I remembered going to Davao City for the first time. It was a very short trip for work - I was barely there for 24 hours - but I distinctly remember a resident talking about the emergency hotline Duterte implemented when he was still mayor there. As the story goes, a nephew had to be rushed to the hospital, and an ambulance arrived just five minutes after calling 911. Something about how there's a dispatcher in many points in the city ensuring fast response time, or something. I don't remember to specifics; the story was from three years ago. "This is why we can complain about things!" the local said, beaming with pride.
Over there, it makes sense why Duterte would make a good president: in their view, he did some really good things while he was mayor. Over here in Manila, well, we don't see that. All we know - or choose to dwell on - is how he's a vulgar (no, blunt!) son-of-a-bitch (no, straight-shooter!) who does not care for the rules (no, he wants things done very fast!) and who's focused his time on the top consolidating power for himself and tearing apart the institutions that hold us together. Surely the rest of the country sees things differently, depending on where they are, what they've experienced, and more critically, what they believe.
It's why I kind of wanted to refute the thinking that just because people here think the current president did pretty badly, it means he will be removed from power. Consider that many places in the country have seen the loosest form of lockdown (but not out of it) for months now. They'd think things are fine. They'd think it could get worse if someone else is in charge. It's very much how we should not think Leni Robredo would make a good (no, great!) president just because everyone we talk to - likely the ones we haven't purged from our social media feeds in the past five years - thinks that way. For one, she never came up as a possible choice during our conversation. Neither my barber nor my manicurist are sure of what she's done, although there's also a long explanation for that. It's why the consensus seems to gravitate towards Isko Moreno. Theirs, not mine.

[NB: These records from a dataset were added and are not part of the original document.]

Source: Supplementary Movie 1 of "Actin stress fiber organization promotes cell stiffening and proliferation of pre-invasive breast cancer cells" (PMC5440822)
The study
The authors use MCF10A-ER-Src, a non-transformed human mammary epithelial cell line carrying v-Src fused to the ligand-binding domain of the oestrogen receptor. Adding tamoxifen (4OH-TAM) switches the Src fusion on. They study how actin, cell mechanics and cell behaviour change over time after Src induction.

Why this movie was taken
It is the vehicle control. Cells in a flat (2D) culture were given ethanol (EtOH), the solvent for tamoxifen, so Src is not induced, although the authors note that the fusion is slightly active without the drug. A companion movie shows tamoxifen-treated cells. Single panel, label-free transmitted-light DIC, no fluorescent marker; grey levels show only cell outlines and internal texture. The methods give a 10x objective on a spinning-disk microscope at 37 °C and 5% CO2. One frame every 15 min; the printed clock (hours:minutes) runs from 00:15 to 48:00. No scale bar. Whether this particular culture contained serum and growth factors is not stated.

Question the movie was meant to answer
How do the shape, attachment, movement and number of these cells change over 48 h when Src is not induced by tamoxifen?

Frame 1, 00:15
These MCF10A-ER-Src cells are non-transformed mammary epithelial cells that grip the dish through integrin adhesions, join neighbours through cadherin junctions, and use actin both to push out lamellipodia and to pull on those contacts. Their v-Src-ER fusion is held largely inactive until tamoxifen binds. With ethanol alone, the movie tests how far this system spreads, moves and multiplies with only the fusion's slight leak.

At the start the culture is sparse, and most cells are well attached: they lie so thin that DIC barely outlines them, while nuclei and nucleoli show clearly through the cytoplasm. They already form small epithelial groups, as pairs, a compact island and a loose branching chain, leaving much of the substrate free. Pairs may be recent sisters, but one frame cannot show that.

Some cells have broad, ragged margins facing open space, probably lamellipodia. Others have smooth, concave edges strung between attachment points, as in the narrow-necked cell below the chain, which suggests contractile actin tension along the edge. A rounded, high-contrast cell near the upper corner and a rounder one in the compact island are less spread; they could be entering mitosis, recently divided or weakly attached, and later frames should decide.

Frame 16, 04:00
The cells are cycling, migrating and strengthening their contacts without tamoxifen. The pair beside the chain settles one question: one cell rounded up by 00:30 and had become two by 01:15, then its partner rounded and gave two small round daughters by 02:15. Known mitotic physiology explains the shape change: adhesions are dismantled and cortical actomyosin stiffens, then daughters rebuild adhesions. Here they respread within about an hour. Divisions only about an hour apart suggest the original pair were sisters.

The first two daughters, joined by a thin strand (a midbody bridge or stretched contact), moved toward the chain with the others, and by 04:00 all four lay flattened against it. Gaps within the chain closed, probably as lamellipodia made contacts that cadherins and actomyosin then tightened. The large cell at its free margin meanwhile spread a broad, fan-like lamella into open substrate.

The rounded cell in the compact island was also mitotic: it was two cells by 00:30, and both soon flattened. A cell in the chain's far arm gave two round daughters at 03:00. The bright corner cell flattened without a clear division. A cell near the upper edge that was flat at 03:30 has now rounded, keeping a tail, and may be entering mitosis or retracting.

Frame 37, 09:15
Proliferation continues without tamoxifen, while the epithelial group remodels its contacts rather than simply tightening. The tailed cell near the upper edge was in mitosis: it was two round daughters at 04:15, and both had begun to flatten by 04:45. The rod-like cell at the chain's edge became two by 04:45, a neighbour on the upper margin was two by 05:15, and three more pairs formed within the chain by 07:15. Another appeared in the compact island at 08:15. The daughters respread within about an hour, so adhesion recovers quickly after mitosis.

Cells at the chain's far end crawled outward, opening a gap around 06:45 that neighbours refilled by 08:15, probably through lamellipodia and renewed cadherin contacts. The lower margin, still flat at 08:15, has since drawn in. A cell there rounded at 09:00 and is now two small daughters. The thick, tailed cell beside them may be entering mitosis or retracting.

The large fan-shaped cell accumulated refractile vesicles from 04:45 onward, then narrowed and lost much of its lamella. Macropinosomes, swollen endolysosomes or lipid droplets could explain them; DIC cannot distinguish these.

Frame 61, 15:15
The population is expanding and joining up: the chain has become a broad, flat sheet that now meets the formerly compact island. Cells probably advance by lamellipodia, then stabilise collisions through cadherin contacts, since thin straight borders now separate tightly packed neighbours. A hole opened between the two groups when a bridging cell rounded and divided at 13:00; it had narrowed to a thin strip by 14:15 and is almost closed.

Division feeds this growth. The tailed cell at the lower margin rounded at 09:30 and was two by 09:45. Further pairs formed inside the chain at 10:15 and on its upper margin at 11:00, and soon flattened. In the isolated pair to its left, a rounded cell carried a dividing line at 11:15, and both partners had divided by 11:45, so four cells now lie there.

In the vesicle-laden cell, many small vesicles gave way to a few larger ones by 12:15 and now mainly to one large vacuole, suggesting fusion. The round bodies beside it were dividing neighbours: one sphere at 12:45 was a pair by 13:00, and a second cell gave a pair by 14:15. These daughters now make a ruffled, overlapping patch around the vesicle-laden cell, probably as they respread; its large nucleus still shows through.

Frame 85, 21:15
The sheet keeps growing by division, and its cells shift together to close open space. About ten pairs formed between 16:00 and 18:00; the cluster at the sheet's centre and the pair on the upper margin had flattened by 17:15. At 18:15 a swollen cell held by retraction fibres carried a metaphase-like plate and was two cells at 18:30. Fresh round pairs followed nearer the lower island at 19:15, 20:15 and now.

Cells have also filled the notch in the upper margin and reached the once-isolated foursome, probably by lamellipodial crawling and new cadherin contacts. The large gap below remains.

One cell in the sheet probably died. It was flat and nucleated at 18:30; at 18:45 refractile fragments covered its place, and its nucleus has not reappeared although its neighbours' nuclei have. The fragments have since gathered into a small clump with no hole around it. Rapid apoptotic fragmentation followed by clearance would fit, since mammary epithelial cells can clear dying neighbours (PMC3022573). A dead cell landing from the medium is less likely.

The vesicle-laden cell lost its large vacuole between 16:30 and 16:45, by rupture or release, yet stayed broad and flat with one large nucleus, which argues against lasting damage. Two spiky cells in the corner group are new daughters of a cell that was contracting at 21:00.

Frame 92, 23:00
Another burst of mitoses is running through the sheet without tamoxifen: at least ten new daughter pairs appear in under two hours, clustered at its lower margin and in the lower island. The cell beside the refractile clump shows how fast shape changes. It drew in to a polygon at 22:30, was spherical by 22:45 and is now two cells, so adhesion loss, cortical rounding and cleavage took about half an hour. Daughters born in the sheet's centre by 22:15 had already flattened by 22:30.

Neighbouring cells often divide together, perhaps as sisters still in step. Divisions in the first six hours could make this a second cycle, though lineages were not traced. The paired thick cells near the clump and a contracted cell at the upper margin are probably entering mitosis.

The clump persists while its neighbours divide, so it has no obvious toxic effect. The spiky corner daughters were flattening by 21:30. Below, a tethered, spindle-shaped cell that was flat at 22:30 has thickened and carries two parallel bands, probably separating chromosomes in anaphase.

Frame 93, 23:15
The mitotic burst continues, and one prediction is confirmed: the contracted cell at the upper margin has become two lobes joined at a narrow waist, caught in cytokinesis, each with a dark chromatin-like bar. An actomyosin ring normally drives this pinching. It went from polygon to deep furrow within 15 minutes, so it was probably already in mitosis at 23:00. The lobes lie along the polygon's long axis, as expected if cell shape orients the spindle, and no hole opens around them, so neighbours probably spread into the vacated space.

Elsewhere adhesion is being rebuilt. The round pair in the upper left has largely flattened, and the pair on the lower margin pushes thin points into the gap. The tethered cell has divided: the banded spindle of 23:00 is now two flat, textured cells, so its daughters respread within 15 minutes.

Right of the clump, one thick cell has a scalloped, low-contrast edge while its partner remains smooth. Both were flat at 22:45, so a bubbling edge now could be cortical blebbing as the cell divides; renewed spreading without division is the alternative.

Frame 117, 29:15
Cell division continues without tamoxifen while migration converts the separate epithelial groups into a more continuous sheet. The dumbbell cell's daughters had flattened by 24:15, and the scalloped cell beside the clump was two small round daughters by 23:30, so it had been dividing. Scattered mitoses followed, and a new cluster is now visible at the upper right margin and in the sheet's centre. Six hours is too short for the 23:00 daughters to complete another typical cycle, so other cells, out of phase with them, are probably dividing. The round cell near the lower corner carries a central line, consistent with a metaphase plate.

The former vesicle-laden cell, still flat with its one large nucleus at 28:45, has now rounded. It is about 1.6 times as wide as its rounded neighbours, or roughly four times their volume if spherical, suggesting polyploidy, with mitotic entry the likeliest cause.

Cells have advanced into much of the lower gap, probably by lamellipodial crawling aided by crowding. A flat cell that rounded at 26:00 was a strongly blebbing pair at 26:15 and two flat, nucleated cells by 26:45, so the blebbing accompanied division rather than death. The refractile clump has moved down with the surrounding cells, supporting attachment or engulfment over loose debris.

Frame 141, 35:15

Come to think of it, the mindset that us folks in Manila think we know what's best for everyone has helped fuel the conditions that led to where we are right now. The "imperial Manila" thing is not empty rhetoric but a legitimate mindset in other parts of the country. I don't like it, but if you see things another way it will be sensible and, perhaps, valid. The point is, just because everyone we know believes one thing doesn't mean everyone believes it. Don't be too complacent - and don't act like you've been done dirty when you don't get the results you feel you're entitled to.